The problem — Only lines holding the word "osteogenic" should be copied from the material.
:::::
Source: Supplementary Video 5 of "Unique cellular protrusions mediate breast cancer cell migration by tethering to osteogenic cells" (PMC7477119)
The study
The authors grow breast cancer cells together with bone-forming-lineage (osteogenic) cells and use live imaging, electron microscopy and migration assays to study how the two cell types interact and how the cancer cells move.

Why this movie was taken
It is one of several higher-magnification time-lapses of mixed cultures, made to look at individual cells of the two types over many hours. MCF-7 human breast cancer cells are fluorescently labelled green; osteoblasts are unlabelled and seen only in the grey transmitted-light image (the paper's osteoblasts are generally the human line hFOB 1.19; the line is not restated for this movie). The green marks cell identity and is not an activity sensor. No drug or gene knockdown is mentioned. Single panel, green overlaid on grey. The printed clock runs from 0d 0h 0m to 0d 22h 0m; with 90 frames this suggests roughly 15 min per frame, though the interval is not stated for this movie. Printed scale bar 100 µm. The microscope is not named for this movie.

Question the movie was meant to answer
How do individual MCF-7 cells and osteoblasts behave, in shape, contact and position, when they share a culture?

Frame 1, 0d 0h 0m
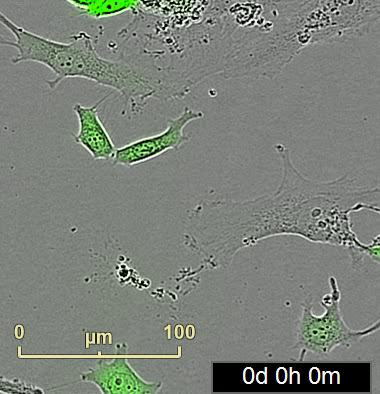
Two adherent cell types share this culture: MCF-7 cells, epithelial breast cancer cells identified by their label, and unlabelled osteoblasts, the matrix-depositing cells cancer meets in bone. Both grip the substrate through integrin adhesions, extend their edges by actin polymerisation and pull with actomyosin. MCF-7 cells usually hold together through E-cadherin in compact islands, so the movie asks whether they stay clustered, scatter, or engage osteoblasts when the two types mix.

At the start the culture is sparse, with ample free substrate. The osteoblasts are very thin and spread, one more than 100 µm long, with granules or vesicles crowded near its nucleus. Its smooth, concave margin suggests contractile tension between anchored points. The labelled cells are smaller, and several are elongated or stellate rather than cobblestone-like. Two touch end to end, while another extends long, thin processes that could be exploratory protrusions or retraction fibres. Contact between types seems already established where the osteoblast's tapered process reaches a labelled cell at the field's edge.

Label strength varies widely. The large, faintly labelled cell overlapping the upper osteoblast could be a weakly labelled MCF-7 cell or, less certainly, an osteoblast that acquired label. One still frame cannot show who is moving.

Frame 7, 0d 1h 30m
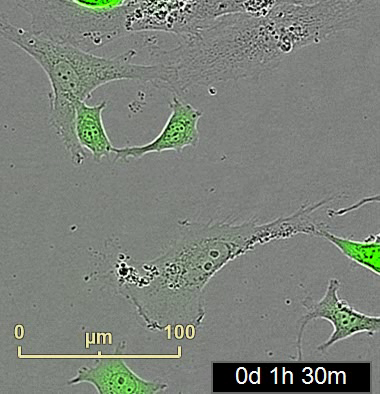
The osteoblast is migrating as a polarised cell, faster than the labelled cells whose bodies can be tracked here. Its nucleus travels about 70 µm in 90 minutes behind a broad advancing lamella, while the granule-rich region trails and is drawn into a narrow tail. Actin polymerisation probably pushes the front while myosin contraction pulls the rear. The front reaches the debris and overlaps it, though uptake cannot be judged.

A brightly labelled MCF-7 cell moves in behind the tail, its tip at or close to contact. It could be following the osteoblast, being pulled, or moving independently. The unlabelled process beside it has lost contact with the osteoblast.

The two touching MCF-7 cells draw apart but stay joined by a thin extension, suggesting a junction that resists tension. Meanwhile, the faintly labelled cell sends a new protrusion down beside one of them. The lower stellate cell shifts away from a lengthening curved strand, which favours a retraction fibre there.

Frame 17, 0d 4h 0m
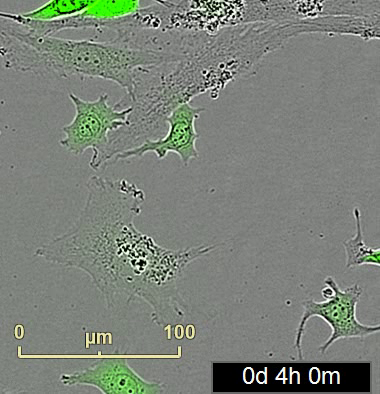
The lower osteoblast changes from a streamlined migrating cell into a broad, multipolar one. Its tail detaches from near the bright MCF-7 cell by 2h and shortens, while ruffling edges fan out and a new lobe turns toward the MCF-7 pair. Rear release has probably freed membrane and tension for this repolarisation. It also gathers the debris its front reached: the loose clump leaves its resting place, moves about 10 µm inward and by 3h15 lies over the nuclear region among the cell's own granules. That favours uptake, though firm attachment to the upper surface would look the same. The bright MCF-7 cell withdraws in the opposite direction, so this brief contact led to neither lasting attachment nor following.

The MCF-7 pair loses its last link by about 2h15, so that junction was weak or transient. Only afterwards does the upper osteoblast's thin lamella fill the gap between them, arguing against it wedging them apart. Both cells now border or overlap it: cancer-cell contact has given way to osteoblast contact. The faintly labelled cell withdraws its downward protrusion.

The lower stellate cell barely moves, and its curved strand persists and thickens, which suggests a maintained process rather than the retraction fibre proposed earlier.

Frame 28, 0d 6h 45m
:::::
Expected answer —
Source: Supplementary Video 5 of "Unique cellular protrusions mediate breast cancer cell migration by tethering to osteogenic cells" (PMC7477119)
The authors grow breast cancer cells together with bone-forming-lineage (osteogenic) cells and use live imaging, electron microscopy and migration assays to study how the two cell types interact and how the cancer cells move.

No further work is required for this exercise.